● Exercise material
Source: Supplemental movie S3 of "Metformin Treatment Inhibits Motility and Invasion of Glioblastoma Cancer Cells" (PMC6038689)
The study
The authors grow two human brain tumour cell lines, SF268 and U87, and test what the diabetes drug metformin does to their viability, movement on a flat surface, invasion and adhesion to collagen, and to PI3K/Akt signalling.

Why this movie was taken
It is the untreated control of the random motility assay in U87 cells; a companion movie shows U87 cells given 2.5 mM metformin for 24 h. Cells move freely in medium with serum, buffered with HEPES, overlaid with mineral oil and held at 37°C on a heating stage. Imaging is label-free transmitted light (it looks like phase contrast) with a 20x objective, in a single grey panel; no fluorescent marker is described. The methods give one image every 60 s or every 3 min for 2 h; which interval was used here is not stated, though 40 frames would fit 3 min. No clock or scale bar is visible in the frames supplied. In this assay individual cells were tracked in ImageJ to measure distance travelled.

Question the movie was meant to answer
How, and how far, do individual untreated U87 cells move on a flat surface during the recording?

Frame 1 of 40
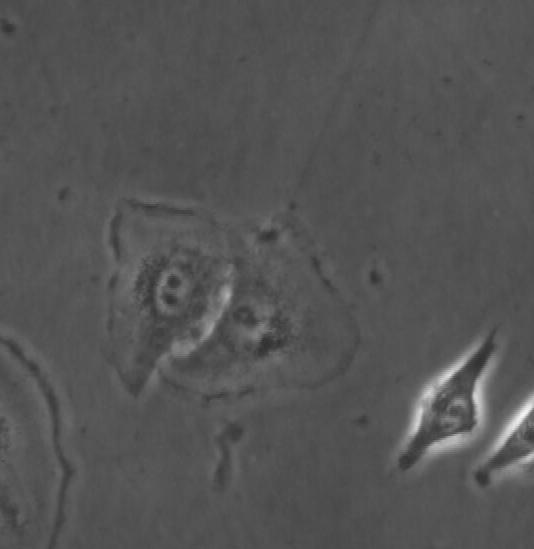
These are U87 human glioblastoma cells, crawling as individuals on a flat surface in serum. In cells of this kind, actin polymerisation, driven by Rac and Arp2/3 and promoted by PI3K signalling, pushes out a thin lamella. Integrin adhesions grip the surface and myosin II contraction pulls the body and tail forward. Serum supplies growth factors but no imposed gradient, so each cell must choose its own direction. This untreated recording sets the baseline of movement against which metformin will be judged.

The population starts in two mechanical states. Two cells in the middle, and a third cut off by the field edge, are broadly spread and so thin that they barely contrast with the background. Dark segments along their margins are probably ruffles or thickened edges where actin is active. The central pair touch or overlap along a bright, thicker curved border. One has a nucleus with two clear nucleoli and draws down to a pointed corner, possibly a tail; granular organelles cluster beside both nuclei.

The two neighbouring spindle cells are narrower and thicker, hence their bright phase halos, with tapered processes and small blunt tips. They are polarised along one axis, but a single frame cannot show which end leads, or whether any cell is moving.

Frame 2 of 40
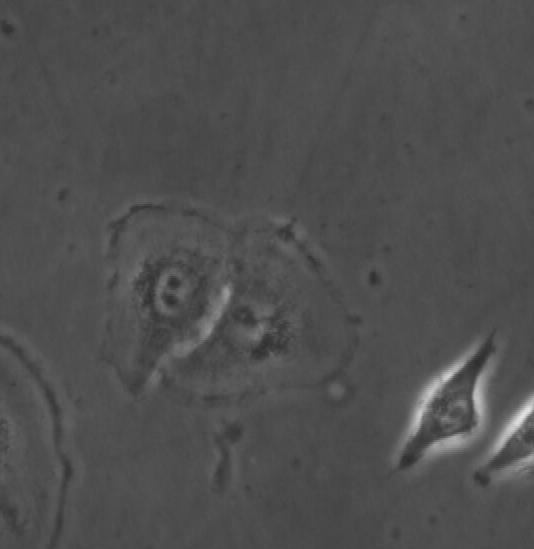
The two spread cells are remodelling their edges without yet going anywhere: both nuclei and their organelle clusters hold position while the margins change within a single interval. In the left cell the angular upper corner has been cut back into a rounded arc, and the dark edge segments have shifted along it. In its neighbour, the dark spot near the upper margin now lies farther outward and is joined to a dark edge strip, while segments along the lower margin have faded or shifted.

This turnover supports reading the dark segments as ruffles, probably actin-rich folds that form and collapse where the lamella fails to stick firmly. The dark spot could instead be a particle carried on the membrane.

The thick border between the cells has become smoother and narrower, perhaps because tension or overlap changed there. The spindle cells have barely moved, so neither has revealed a leading end.

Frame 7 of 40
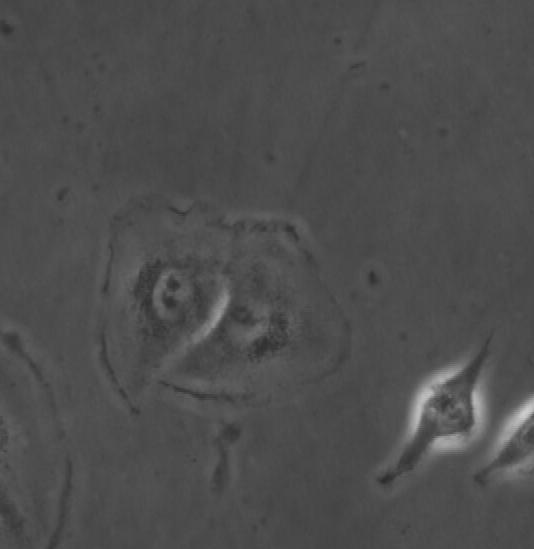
The complete spindle cell has begun to polarise visibly: its process facing the spread pair steadily lengthens and ends in a small blunt tip, while the opposite tip stays in place as its shaft thins. The nucleus hardly moves and the body becomes more compact with a brighter halo, so cytoplasm is probably being drawn between a protruding end and an anchored one. The growing end is the likely front, pushed by actin and perhaps microtubules, but extension is not yet translocation. Its neighbour's visible tip stays put.

The spread cells still cycle their edges around stationary nuclei. Ruffles now line the right cell's upper margin, and the earlier dark spot has merged into this activity, which weakens the particle explanation. The same cell meanwhile draws its smooth margin facing the spindle cells slowly inward, by about a seventh of a nuclear length, so it is losing ground on that flank. The left cell's pointed corner, which I called a possible tail, has instead flattened as a lamella edge moved outward around it, so it may be a protrusive site. The shared bright border has thinned and faded at that end, suggesting local flattening.

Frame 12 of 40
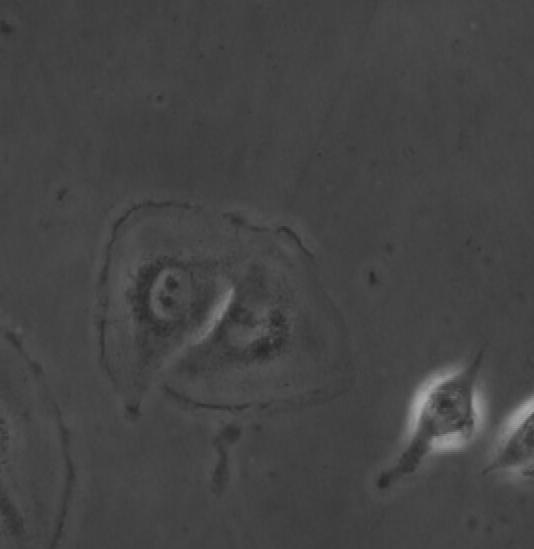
The complete spindle cell has stopped extending and begun to shorten from behind: its tip facing the spread pair holds its ground while the opposite tip draws in and that process becomes finer. The nucleus shifts hardly at all. This fits a gripping front and a weakening rear adhesion, with myosin II probably pulling the tail in, and it strengthens the earlier front-rear assignment, although the body has yet to follow. The neighbour's blunt tip has narrowed to a point and pulled back slightly, perhaps as its local adhesion shrank.

In the spread pair, the right cell's lower ruffle broke up and then re-formed slightly farther out, so protrusion there proceeds by cycles with a small net gain. The left cell's upper notch has smoothed into a continuous dark rim. Its lower corner has narrowed again to a dark knob, so my protrusive reading was premature; it may be a persistent adhesion. The shared border has straightened, suggesting altered tension or overlap, while both nuclei stay nearly fixed.

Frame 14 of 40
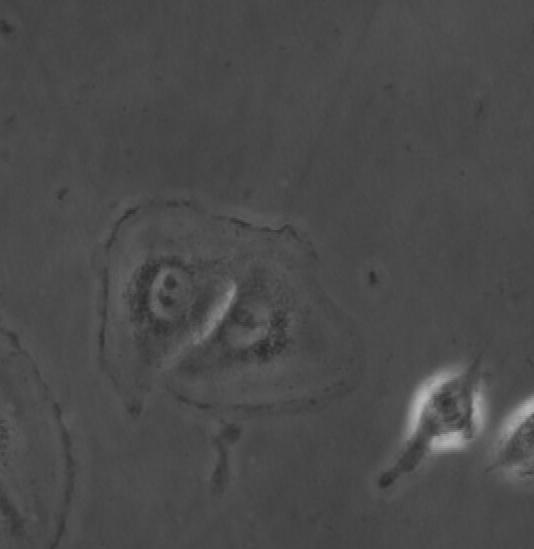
The right spread cell reverses its earlier slow withdrawal and pushes its thin lamella outward on the side facing the spindle cells, in small steps over both intervals, while its nucleus and organelle cluster stay put. Actin polymerisation is probably driving this quiet, flat advance, with new adhesions holding the gain. Its upper shoulder gains nothing: the long dark ruffle shrinks to a short hook within one interval, then partly rebuilds as a jagged ridge, so that fold has probably collapsed and begun to form again in place. Its lower ruffle sharpens, then breaks up and turns diffuse. The most visible ruffles therefore do not mark where this cell is gaining ground.

The left cell's smooth upper rim has also fragmented, so its continuity was brief. Its corner knob persists, which favours a stable adhesion.

The complete spindle cell has paused: its nucleus and both ends are almost where they were, with the rear process only fainter, partly perhaps from a slight focus change. Rear retraction is thus intermittent, and no cell has yet clearly translocated.

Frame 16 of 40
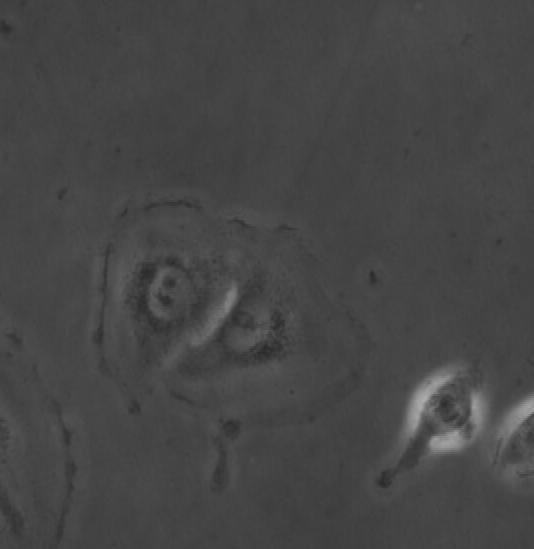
The complete spindle cell resumes pulling in its rear, ending the pause I described. Its fine process facing away from the spread pair thins over the first interval, then shortens to a faint stub in the second. The opposite tip stays in place and the nucleus hardly shifts. A rear adhesion has probably let go, with myosin II taking up the slack, though some of the fading could be process thinning. In the neighbouring spindle cell, the pointed tip gives way within one interval to a blunter edge with a narrow dark ridge, so this end may be switching from tapered to lamellar.

The right spread cell now gains ground along its lower margin too: the edge jumps outward in the first interval, reaches a small dark body, probably debris or a cell remnant, and then turns diffuse. On its upper shoulder the ruffle rebuilds and collapses again, so that cycle brings no clear gain. Both nuclei in the spread pair stay put, so this cell is enlarging its lamella rather than travelling.

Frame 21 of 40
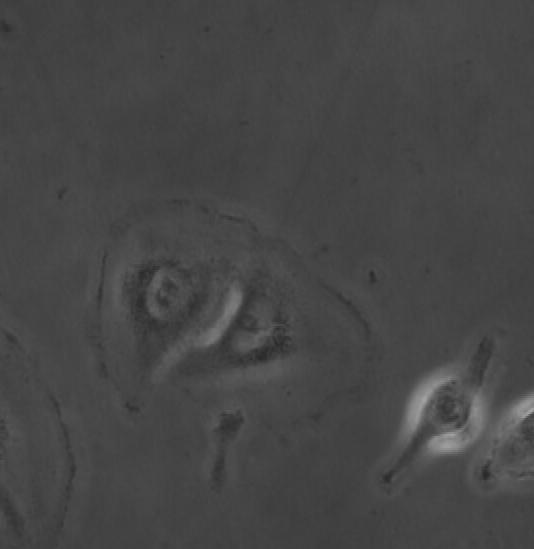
The complete spindle cell reverses its behaviour: the end I had called the rear, almost withdrawn at the last note, grows out again as a thick, blunt process, lengthening at nearly every step. The opposite process thins while its narrowing tip barely slips, and the nucleus hardly moves. Actin assembly, perhaps with microtubule support, has probably restarted at the old rear while the other end loses cytoplasm. My front-rear assignment was therefore premature; this cell seems to alternate between two ends, which costs effort without displacement. Its neighbour's blunt end also pushes out late in the interval and forms a dark knob, possibly a new adhesion or thickened edge.

The right spread cell starts to polarise. Its upper shoulder, where ruffles kept collapsing, now draws in by roughly a fifth of a nuclear length, while the margin facing the spindle cells advances by a similar amount and carries a lengthening dark fold on its upper flank; only the lowest edge breaks into fragments. Around the nucleus the cell thickens: the border with its neighbour broadens and a new bright halo lines the opposite side of the body. Myosin-driven contraction of the shoulder and body behind an advancing lamella would fit, but no marker reports it. Both nuclei move little.

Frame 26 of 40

● Problem statement
Each line of the entries holding the string "pulling" should be found and copied.

● Answer to this exercise
The complete spindle cell has stopped extending and begun to shorten from behind: its tip facing the spread pair holds its ground while the opposite tip draws in and that process becomes finer. The nucleus shifts hardly at all. This fits a gripping front and a weakening rear adhesion, with myosin II probably pulling the tail in, and it strengthens the earlier front-rear assignment, although the body has yet to follow. The neighbour's blunt tip has narrowed to a point and pulled back slightly, perhaps as its local adhesion shrank.
The complete spindle cell resumes pulling in its rear, ending the pause I described. Its fine process facing away from the spread pair thins over the first interval, then shortens to a faint stub in the second. The opposite tip stays in place and the nucleus hardly shifts. A rear adhesion has probably let go, with myosin II taking up the slack, though some of the fading could be process thinning. In the neighbouring spindle cell, the pointed tip gives way within one interval to a blunter edge with a narrow dark ridge, so this end may be switching from tapered to lamellar.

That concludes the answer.